[EXERCISE INPUTS]
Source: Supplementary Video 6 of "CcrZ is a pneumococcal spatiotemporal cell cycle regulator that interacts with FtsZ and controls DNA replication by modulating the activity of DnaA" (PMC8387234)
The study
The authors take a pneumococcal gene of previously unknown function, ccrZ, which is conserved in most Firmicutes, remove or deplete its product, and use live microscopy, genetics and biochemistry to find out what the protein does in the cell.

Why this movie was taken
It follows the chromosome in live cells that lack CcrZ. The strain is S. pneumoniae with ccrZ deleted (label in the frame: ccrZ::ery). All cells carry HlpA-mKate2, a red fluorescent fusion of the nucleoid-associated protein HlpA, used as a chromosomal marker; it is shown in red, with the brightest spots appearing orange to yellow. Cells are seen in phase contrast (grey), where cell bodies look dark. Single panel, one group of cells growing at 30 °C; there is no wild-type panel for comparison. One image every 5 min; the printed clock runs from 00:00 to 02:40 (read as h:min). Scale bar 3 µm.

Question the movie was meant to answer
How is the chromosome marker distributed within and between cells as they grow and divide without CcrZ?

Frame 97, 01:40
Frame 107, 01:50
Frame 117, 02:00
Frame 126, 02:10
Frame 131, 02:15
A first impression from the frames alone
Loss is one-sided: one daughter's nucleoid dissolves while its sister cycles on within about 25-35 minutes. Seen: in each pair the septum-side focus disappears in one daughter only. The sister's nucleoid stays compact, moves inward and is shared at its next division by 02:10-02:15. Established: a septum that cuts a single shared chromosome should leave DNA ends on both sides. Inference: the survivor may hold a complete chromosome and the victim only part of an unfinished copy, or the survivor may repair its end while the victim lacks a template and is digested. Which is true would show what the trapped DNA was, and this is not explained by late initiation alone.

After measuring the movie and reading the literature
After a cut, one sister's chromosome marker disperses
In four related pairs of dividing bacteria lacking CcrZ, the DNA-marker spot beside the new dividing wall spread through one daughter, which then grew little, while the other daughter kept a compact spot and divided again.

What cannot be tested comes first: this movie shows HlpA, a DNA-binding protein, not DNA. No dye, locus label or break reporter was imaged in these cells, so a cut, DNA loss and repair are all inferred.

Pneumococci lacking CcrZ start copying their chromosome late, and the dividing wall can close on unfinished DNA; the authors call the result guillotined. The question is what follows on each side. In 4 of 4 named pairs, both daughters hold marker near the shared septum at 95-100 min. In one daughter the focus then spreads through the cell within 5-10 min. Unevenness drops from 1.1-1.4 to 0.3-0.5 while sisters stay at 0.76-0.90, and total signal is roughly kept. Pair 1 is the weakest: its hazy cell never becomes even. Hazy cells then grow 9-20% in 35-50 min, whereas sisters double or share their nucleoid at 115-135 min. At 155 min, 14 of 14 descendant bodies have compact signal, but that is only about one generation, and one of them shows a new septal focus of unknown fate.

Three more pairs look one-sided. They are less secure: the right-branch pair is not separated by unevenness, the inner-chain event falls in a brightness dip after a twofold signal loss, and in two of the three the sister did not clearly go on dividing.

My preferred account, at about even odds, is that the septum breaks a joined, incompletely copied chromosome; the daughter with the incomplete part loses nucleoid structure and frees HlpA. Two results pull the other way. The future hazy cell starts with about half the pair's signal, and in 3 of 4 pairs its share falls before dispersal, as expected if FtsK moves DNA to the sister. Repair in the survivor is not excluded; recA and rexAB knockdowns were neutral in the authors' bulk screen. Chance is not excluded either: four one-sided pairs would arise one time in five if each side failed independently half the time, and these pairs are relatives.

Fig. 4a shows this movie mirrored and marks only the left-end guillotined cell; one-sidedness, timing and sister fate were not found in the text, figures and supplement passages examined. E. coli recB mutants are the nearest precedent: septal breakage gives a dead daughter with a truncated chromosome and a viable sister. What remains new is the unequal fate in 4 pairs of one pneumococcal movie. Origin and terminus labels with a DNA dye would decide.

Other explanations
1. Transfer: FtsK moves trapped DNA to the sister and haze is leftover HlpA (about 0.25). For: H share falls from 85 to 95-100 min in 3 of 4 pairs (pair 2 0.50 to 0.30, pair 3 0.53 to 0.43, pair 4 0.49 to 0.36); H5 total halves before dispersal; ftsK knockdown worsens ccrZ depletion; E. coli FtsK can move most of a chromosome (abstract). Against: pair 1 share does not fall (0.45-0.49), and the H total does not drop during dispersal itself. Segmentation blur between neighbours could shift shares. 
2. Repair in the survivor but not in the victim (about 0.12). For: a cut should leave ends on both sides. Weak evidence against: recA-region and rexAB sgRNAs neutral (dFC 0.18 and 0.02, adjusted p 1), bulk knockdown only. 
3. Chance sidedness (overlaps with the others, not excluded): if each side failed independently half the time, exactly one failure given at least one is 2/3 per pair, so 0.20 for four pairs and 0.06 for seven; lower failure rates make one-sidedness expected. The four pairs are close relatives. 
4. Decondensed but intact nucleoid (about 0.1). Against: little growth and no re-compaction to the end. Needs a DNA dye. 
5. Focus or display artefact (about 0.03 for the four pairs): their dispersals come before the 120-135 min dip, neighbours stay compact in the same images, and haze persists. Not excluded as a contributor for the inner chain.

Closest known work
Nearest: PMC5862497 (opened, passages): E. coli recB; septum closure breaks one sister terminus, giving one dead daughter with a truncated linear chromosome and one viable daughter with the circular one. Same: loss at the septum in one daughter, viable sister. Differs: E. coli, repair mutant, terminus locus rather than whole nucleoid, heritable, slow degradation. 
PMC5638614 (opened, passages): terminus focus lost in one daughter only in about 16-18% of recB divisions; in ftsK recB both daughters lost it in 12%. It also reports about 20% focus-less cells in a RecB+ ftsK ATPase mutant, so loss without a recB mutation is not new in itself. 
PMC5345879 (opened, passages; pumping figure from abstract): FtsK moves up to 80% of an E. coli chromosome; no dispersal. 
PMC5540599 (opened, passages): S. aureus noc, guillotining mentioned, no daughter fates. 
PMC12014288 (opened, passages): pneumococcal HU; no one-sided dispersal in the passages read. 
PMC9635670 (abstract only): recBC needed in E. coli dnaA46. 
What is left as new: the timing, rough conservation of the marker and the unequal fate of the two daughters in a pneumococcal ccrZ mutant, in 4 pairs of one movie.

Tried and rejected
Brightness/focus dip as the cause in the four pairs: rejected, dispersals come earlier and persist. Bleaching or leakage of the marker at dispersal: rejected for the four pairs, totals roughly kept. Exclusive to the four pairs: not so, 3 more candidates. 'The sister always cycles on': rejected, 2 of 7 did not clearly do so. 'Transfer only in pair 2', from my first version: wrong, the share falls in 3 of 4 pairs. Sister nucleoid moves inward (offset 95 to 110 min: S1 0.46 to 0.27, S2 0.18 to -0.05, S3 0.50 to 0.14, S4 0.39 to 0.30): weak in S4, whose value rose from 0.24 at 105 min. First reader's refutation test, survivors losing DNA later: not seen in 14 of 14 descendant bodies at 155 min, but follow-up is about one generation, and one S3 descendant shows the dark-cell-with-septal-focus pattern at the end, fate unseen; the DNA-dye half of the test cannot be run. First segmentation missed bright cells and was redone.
[/EXERCISE INPUTS]
All of the material must be reproduced exactly.

Source: Supplementary Video 6 of "CcrZ is a pneumococcal spatiotemporal cell cycle regulator that interacts with FtsZ and controls DNA replication by modulating the activity of DnaA" (PMC8387234)
The study
The authors take a pneumococcal gene of previously unknown function, ccrZ, which is conserved in most Firmicutes, remove or deplete its product, and use live microscopy, genetics and biochemistry to find out what the protein does in the cell.

Why this movie was taken
It follows the chromosome in live cells that lack CcrZ. The strain is S. pneumoniae with ccrZ deleted (label in the frame: ccrZ::ery). All cells carry HlpA-mKate2, a red fluorescent fusion of the nucleoid-associated protein HlpA, used as a chromosomal marker; it is shown in red, with the brightest spots appearing orange to yellow. Cells are seen in phase contrast (grey), where cell bodies look dark. Single panel, one group of cells growing at 30 °C; there is no wild-type panel for comparison. One image every 5 min; the printed clock runs from 00:00 to 02:40 (read as h:min). Scale bar 3 µm.

Question the movie was meant to answer
How is the chromosome marker distributed within and between cells as they grow and divide without CcrZ?

Frame 97, 01:40
Frame 107, 01:50
Frame 117, 02:00
Frame 126, 02:10
Frame 131, 02:15
A first impression from the frames alone
Loss is one-sided: one daughter's nucleoid dissolves while its sister cycles on within about 25-35 minutes. Seen: in each pair the septum-side focus disappears in one daughter only. The sister's nucleoid stays compact, moves inward and is shared at its next division by 02:10-02:15. Established: a septum that cuts a single shared chromosome should leave DNA ends on both sides. Inference: the survivor may hold a complete chromosome and the victim only part of an unfinished copy, or the survivor may repair its end while the victim lacks a template and is digested. Which is true would show what the trapped DNA was, and this is not explained by late initiation alone.

After measuring the movie and reading the literature
After a cut, one sister's chromosome marker disperses
In four related pairs of dividing bacteria lacking CcrZ, the DNA-marker spot beside the new dividing wall spread through one daughter, which then grew little, while the other daughter kept a compact spot and divided again.

What cannot be tested comes first: this movie shows HlpA, a DNA-binding protein, not DNA. No dye, locus label or break reporter was imaged in these cells, so a cut, DNA loss and repair are all inferred.

Pneumococci lacking CcrZ start copying their chromosome late, and the dividing wall can close on unfinished DNA; the authors call the result guillotined. The question is what follows on each side. In 4 of 4 named pairs, both daughters hold marker near the shared septum at 95-100 min. In one daughter the focus then spreads through the cell within 5-10 min. Unevenness drops from 1.1-1.4 to 0.3-0.5 while sisters stay at 0.76-0.90, and total signal is roughly kept. Pair 1 is the weakest: its hazy cell never becomes even. Hazy cells then grow 9-20% in 35-50 min, whereas sisters double or share their nucleoid at 115-135 min. At 155 min, 14 of 14 descendant bodies have compact signal, but that is only about one generation, and one of them shows a new septal focus of unknown fate.

Three more pairs look one-sided. They are less secure: the right-branch pair is not separated by unevenness, the inner-chain event falls in a brightness dip after a twofold signal loss, and in two of the three the sister did not clearly go on dividing.

My preferred account, at about even odds, is that the septum breaks a joined, incompletely copied chromosome; the daughter with the incomplete part loses nucleoid structure and frees HlpA. Two results pull the other way. The future hazy cell starts with about half the pair's signal, and in 3 of 4 pairs its share falls before dispersal, as expected if FtsK moves DNA to the sister. Repair in the survivor is not excluded; recA and rexAB knockdowns were neutral in the authors' bulk screen. Chance is not excluded either: four one-sided pairs would arise one time in five if each side failed independently half the time, and these pairs are relatives.

Fig. 4a shows this movie mirrored and marks only the left-end guillotined cell; one-sidedness, timing and sister fate were not found in the text, figures and supplement passages examined. E. coli recB mutants are the nearest precedent: septal breakage gives a dead daughter with a truncated chromosome and a viable sister. What remains new is the unequal fate in 4 pairs of one pneumococcal movie. Origin and terminus labels with a DNA dye would decide.

Other explanations
1. Transfer: FtsK moves trapped DNA to the sister and haze is leftover HlpA (about 0.25). For: H share falls from 85 to 95-100 min in 3 of 4 pairs (pair 2 0.50 to 0.30, pair 3 0.53 to 0.43, pair 4 0.49 to 0.36); H5 total halves before dispersal; ftsK knockdown worsens ccrZ depletion; E. coli FtsK can move most of a chromosome (abstract). Against: pair 1 share does not fall (0.45-0.49), and the H total does not drop during dispersal itself. Segmentation blur between neighbours could shift shares. 
2. Repair in the survivor but not in the victim (about 0.12). For: a cut should leave ends on both sides. Weak evidence against: recA-region and rexAB sgRNAs neutral (dFC 0.18 and 0.02, adjusted p 1), bulk knockdown only. 
3. Chance sidedness (overlaps with the others, not excluded): if each side failed independently half the time, exactly one failure given at least one is 2/3 per pair, so 0.20 for four pairs and 0.06 for seven; lower failure rates make one-sidedness expected. The four pairs are close relatives. 
4. Decondensed but intact nucleoid (about 0.1). Against: little growth and no re-compaction to the end. Needs a DNA dye. 
5. Focus or display artefact (about 0.03 for the four pairs): their dispersals come before the 120-135 min dip, neighbours stay compact in the same images, and haze persists. Not excluded as a contributor for the inner chain.

Closest known work
Nearest: PMC5862497 (opened, passages): E. coli recB; septum closure breaks one sister terminus, giving one dead daughter with a truncated linear chromosome and one viable daughter with the circular one. Same: loss at the septum in one daughter, viable sister. Differs: E. coli, repair mutant, terminus locus rather than whole nucleoid, heritable, slow degradation. 
PMC5638614 (opened, passages): terminus focus lost in one daughter only in about 16-18% of recB divisions; in ftsK recB both daughters lost it in 12%. It also reports about 20% focus-less cells in a RecB+ ftsK ATPase mutant, so loss without a recB mutation is not new in itself. 
PMC5345879 (opened, passages; pumping figure from abstract): FtsK moves up to 80% of an E. coli chromosome; no dispersal. 
PMC5540599 (opened, passages): S. aureus noc, guillotining mentioned, no daughter fates. 
PMC12014288 (opened, passages): pneumococcal HU; no one-sided dispersal in the passages read. 
PMC9635670 (abstract only): recBC needed in E. coli dnaA46. 
What is left as new: the timing, rough conservation of the marker and the unequal fate of the two daughters in a pneumococcal ccrZ mutant, in 4 pairs of one movie.

Tried and rejected
Brightness/focus dip as the cause in the four pairs: rejected, dispersals come earlier and persist. Bleaching or leakage of the marker at dispersal: rejected for the four pairs, totals roughly kept. Exclusive to the four pairs: not so, 3 more candidates. 'The sister always cycles on': rejected, 2 of 7 did not clearly do so. 'Transfer only in pair 2', from my first version: wrong, the share falls in 3 of 4 pairs. Sister nucleoid moves inward (offset 95 to 110 min: S1 0.46 to 0.27, S2 0.18 to -0.05, S3 0.50 to 0.14, S4 0.39 to 0.30): weak in S4, whose value rose from 0.24 at 105 min. First reader's refutation test, survivors losing DNA later: not seen in 14 of 14 descendant bodies at 155 min, but follow-up is about one generation, and one S3 descendant shows the dark-cell-with-septal-focus pattern at the end, fate unseen; the DNA-dye half of the test cannot be run. First segmentation missed bright cells and was redone.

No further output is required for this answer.